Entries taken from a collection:
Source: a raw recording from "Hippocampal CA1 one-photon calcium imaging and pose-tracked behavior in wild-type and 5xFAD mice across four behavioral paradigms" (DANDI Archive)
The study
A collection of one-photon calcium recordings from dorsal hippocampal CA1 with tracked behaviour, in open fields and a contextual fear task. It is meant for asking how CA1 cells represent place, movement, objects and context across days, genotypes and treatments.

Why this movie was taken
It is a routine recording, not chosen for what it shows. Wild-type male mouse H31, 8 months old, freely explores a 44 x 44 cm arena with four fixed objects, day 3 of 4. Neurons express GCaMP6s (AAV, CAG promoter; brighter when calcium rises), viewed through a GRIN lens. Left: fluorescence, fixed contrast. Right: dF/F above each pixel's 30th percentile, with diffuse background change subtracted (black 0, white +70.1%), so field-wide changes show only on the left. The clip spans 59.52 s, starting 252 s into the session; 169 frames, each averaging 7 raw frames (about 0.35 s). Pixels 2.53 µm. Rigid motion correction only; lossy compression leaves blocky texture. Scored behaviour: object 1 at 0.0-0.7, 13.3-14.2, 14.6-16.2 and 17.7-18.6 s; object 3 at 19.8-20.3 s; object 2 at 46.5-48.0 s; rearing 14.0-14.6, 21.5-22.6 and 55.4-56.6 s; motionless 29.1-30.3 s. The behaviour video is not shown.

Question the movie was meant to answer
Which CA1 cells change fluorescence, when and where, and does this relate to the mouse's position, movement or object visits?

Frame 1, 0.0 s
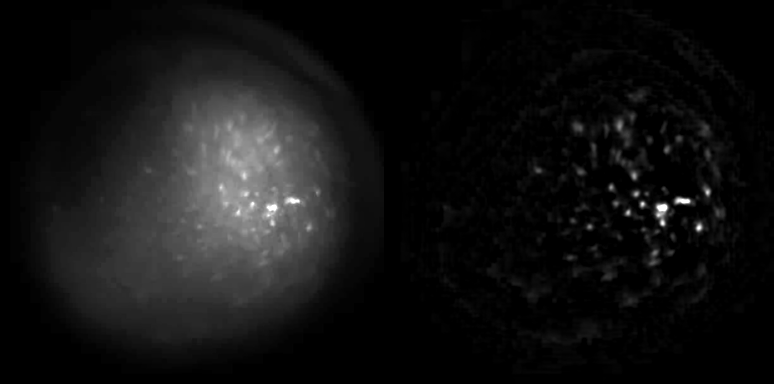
The GRIN lens looks into dorsal CA1, where pyramidal cell bodies pack into a thin layer among sparser interneurons. In other work, many CA1 pyramidal cells are place cells: CA3 and entorhinal inputs, gated by local inhibition, make them fire in bursts at particular locations, so only a small, changing subset is active at once. Spikes open voltage-gated calcium channels, and GCaMP6s brightens as it binds the incoming calcium. It fades over a second or more, so each spot reports recent firing rather than single spikes. The CAG promoter is not restricted to pyramidal cells, so a spot alone does not identify cell type. The recording asks whether these subsets follow the mouse's position, movement or object visits.

The mouse is now at object 1, and activity is sparse and uneven. A few cells dominate: a compact cluster and an elongated neighbour, probably adjacent somata merged by one-photon blur or a soma with a process, plus a separate soma nearby. Dozens of weaker spots surround them, while the broad glow on the left is mostly out-of-focus tissue fluorescence. The bright cells are well above their own baselines, but one frame cannot show whether calcium is rising or decaying, nor link them to the object.

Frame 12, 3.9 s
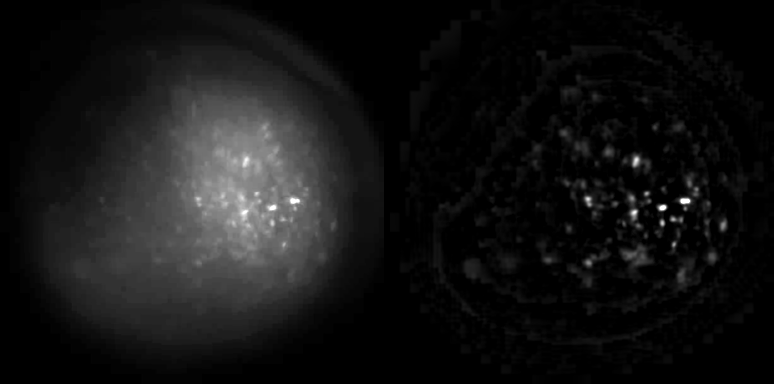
The active ensemble is partly turning over, with some cells falling silent while others start firing. The separate soma peaks around 0.7 s, as the object 1 visit ends, then fades over about two seconds, as expected when firing stops and calcium is pumped out while GCaMP6s releases it. Many weaker cells brighten with it until about 1.4 s and then dim. From about 2.1–2.5 s, a cell beside the compact cluster and another farther off become bright, the second still strong now, so calcium entry in these cells begins after the visit.

The elongated neighbour dims and then brightens again, probably from renewed spiking, while the cluster shrinks to a compact soma with a weaker spot beside it. Their opposite courses favour separately driven cells. This turnover would fit a mouse moving between place fields, but without its position, changing local inhibition or speed are alternatives, and slight focus shifts could contribute to the weaker changes.

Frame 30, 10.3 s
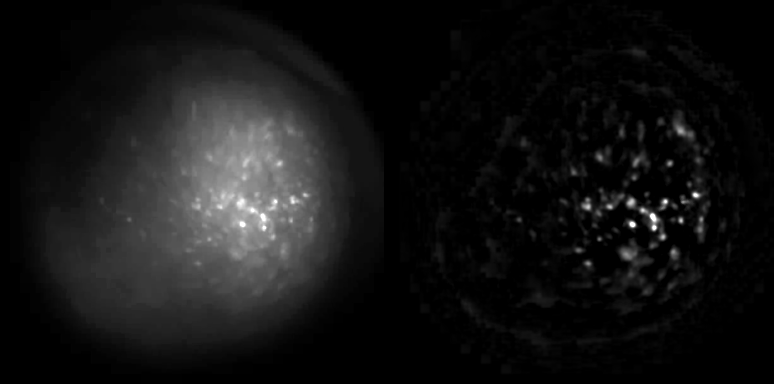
The active ensemble turns over in two steps, separated by about two to three seconds of relative stability. By 5.0 s, calcium rises in a cell beside the elongated neighbour and in two somata on the opposite side of the active region; by 6.0 s, an isolated soma lights up sharply. These cells stay bright until about 8 s, while the elongated neighbour and compact soma decline. The isolated soma then fades over several seconds, slow enough to suggest some continued spiking on top of GCaMP6s decay.

From 8.5–8.9 s, another soma switches on, and by 10.3 s a short chain of nearby cells joins it as most of the earlier group dims. The mouse scarcely moves from 4 to 8 s (1 cm/s or less on average, by the wall), so successive place fields explain the first step poorly. The second follows entry into a corner at 8.0 s and slow walking (2–3 cm/s), where place-field activation is plausible. No object contact or rear is scored, so neither step needs one. Close neighbours in CA1 have fields no more alike than distant cells (PMC12933062), so the chain may be chance or share local input. Weak spots also change across the field at 10.3 s, so a small focus shift probably contributes to those.

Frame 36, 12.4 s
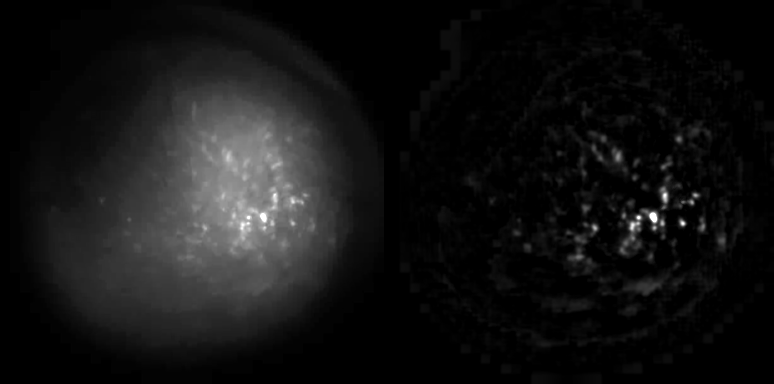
The chain of cells lights up together by 10.3 s but does not stay active as a unit. One member keeps gaining calcium, becoming clearly the brightest by 11.3 s and still dominating at 12.4 s, while the member below it declines steadily. That divergence argues against one sustained input driving the whole chain and favours separately tuned neighbours. Such sustained brightness over two seconds probably means repeated bursts, since GCaMP6s sums closely spaced spikes.

The soma next to the chain holds until about 11.7 s and has only begun to fade by 12.4 s, as several small spots brighten around it. On the other side, one soma brightens by 11.3 s and a vertically elongated cell by 11.7 s; both remain active, so recruitment is staggered rather than synchronous. The elongated cell rises as the mouse leaves the corner for the central zone (11.7 s) at 3–4 cm/s, so these cells could be signalling the place or the approach to object 1, contacted from 13.3 s; a single crossing cannot tell. The streaky patch appearing only at 12.4 s is more ambiguous, possibly a focus shift or out-of-focus processes.

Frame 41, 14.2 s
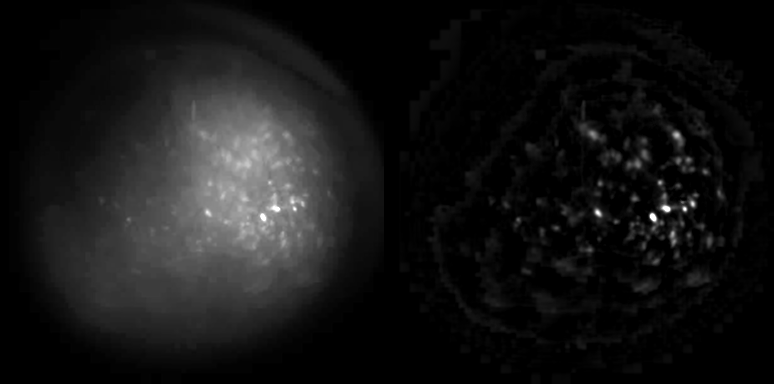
CA1 adds a new set of active cells near the end of the object 1 visit, on top of one cell that keeps firing. The dominant soma stays bright from before the visit (13.3 s) until 14.2 s, shrinking only slightly. It probably kept bursting, and its early onset means contact did not start it. The small cells beside and below it mostly lose calcium, widening that contrast.

At 13.8 s a neighbour at the base of the vertically elongated cell begins to brighten. By 14.2 s it is strong, as are an isolated soma across the active region and two small cells beyond the neighbour. Such steep rises suggest bursts. Rearing is scored from 14.0 s, so object, place and posture cannot be separated.

The streaky patch was not confined to 12.4 s: it persists, its strongest part shifting gradually, so out-of-focus cells or processes are plausible. Focus change with head movement could still explain its blur and many weak spots.

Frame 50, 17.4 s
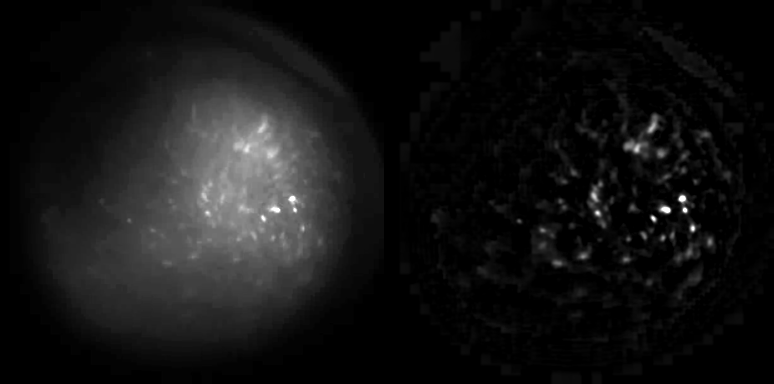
CA1's strongest activity shifts across a small group of neighbouring cells while the mouse re-engages object 1. The isolated soma across the field stays bright until 15.2 s, then fades within about a second, and the long-dominant soma shrinks more slowly. Meanwhile one of the two small cells beyond its neighbour stays active, and a soma just above it rises from faint at 14.9 s to very bright by 15.2–15.6 s.

The neighbour dims after 14.2 s, then brightens again by 16.3 s, a second calcium rise that GCaMP6s decay cannot produce and that probably reflects a new burst. It and the new soma stay bright through 17.0 s, after contact ends at 16.2 s, so continuous contact is not needed. A place field beside the object fits, though lingering calcium and posture also could contribute.

By 17.4 s a small soma below this group joins in. The blurred patch appearing abruptly elsewhere could be out-of-focus cells or processes, or a focus shift.

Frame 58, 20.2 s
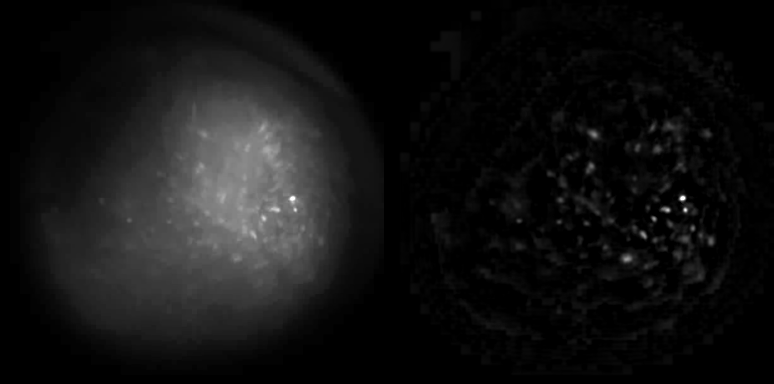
CA1 recruits another ensemble during the last object 1 visit, then quiets as the mouse moves on to object 3, while one soma stays active throughout. By 18.4 s a broad, soft-edged cell across the active region has switched on; it holds until about 19.1 s and fades. A soma below it brightens by 18.8 s, and another at the lower edge of the active region climbs more slowly, still glowing at 20.2 s. These staggered courses favour separately driven cells.

The re-brightened neighbour and the small soma below the group lose calcium over about two seconds, as expected when bursting stops. The soma recruited at 15.2 s instead remains very bright, so it probably kept firing. Its persistence into object 3 contact weakens the idea of a compact place field beside object 1; a broad field or a movement-related signal remains possible.

Many cells dim together by 19.8 s, perhaps from reduced drive, though a focus shift could contribute.

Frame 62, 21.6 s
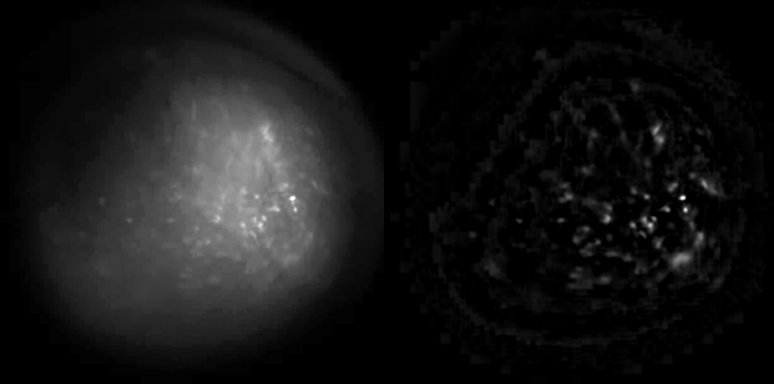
CA1 assembles a new local cluster of active cells after the mouse leaves object 3, while one soma keeps its high calcium. From 20.5 s two small adjacent cells brighten below the long-active group; a third joins beside them by 21.3 s and another by 21.6 s, as an older neighbour fades. This staggered recruitment fits separate bursts better than one common input. A soma nearer the middle of the active region instead rises within a frame at 20.5 s and fades over the next second, as after one brief burst, and the lower-edge soma continues its decline.

The soma recruited at 15.2 s and a small cell below it stay bright. Over six seconds of elevation implies continued spiking; a broadly tuned pyramidal cell or an interneuron is possible.

At 21.6 s, just after rearing begins, blurred patches strengthen in separate places, one near the lower margin. Rearing-related firing is possible, but head movement shifting focus is at least as likely.

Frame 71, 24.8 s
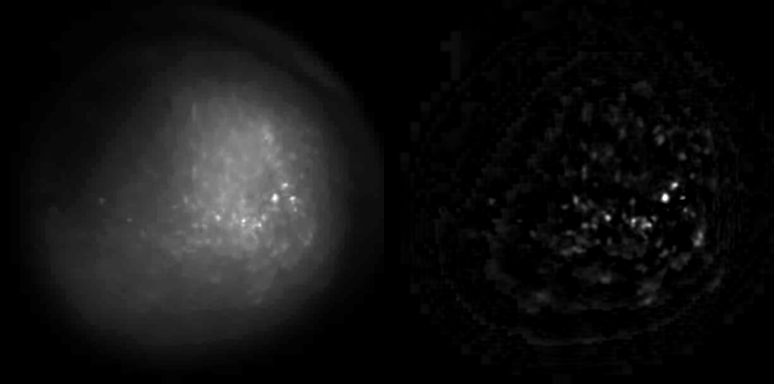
A neighbouring soma takes over CA1's strongest activity during the rear, and a wider ensemble then engages briefly before quieting. The soma beside the one active since 15.2 s begins to rise at 22.0 s and is the brightest by 22.3 s, with rearing scored until 22.6 s. The older cell starts to fade just before this and declines gradually, to about half its signal by 24.8 s, so it tapers rather than being cut off as its neighbour starts. Their different courses favour separate drive. A soma farther up brightens by 22.7 s and fades over two seconds, probably after a short burst.

By 23.4 s, calcium rises in a cell just above the new dominant soma, in the local cluster and in cells across the active region. Most hold until 24.1 s and dim by 24.8 s, but the dominant soma and the cell above it stay bright, probably through continued spiking. No object contact is scored. The dominant soma starts before the mouse leaves the central zone (22.7 s), so the rear or the approach to the wall fits its onset better than the new zone itself.

The blurred lower patch persists at 22.7 s and then weakens, and the lens rim brightens with the rear, so focus shift remains plausible and could contribute to the broader dimming.

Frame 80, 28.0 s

◆ **Task details**:
Your copy should hold the lines from the one with "At 21.6 s, just" up to and including the one with "A neighbouring soma", exactly as in the data above, and no pictures.

◆ **Solution for this task**:
At 21.6 s, just after rearing begins, blurred patches strengthen in separate places, one near the lower margin. Rearing-related firing is possible, but head movement shifting focus is at least as likely.

Frame 71, 24.8 s
A neighbouring soma takes over CA1's strongest activity during the rear, and a wider ensemble then engages briefly before quieting. The soma beside the one active since 15.2 s begins to rise at 22.0 s and is the brightest by 22.3 s, with rearing scored until 22.6 s. The older cell starts to fade just before this and declines gradually, to about half its signal by 24.8 s, so it tapers rather than being cut off as its neighbour starts. Their different courses favour separate drive. A soma farther up brightens by 22.7 s and fades over two seconds, probably after a short burst.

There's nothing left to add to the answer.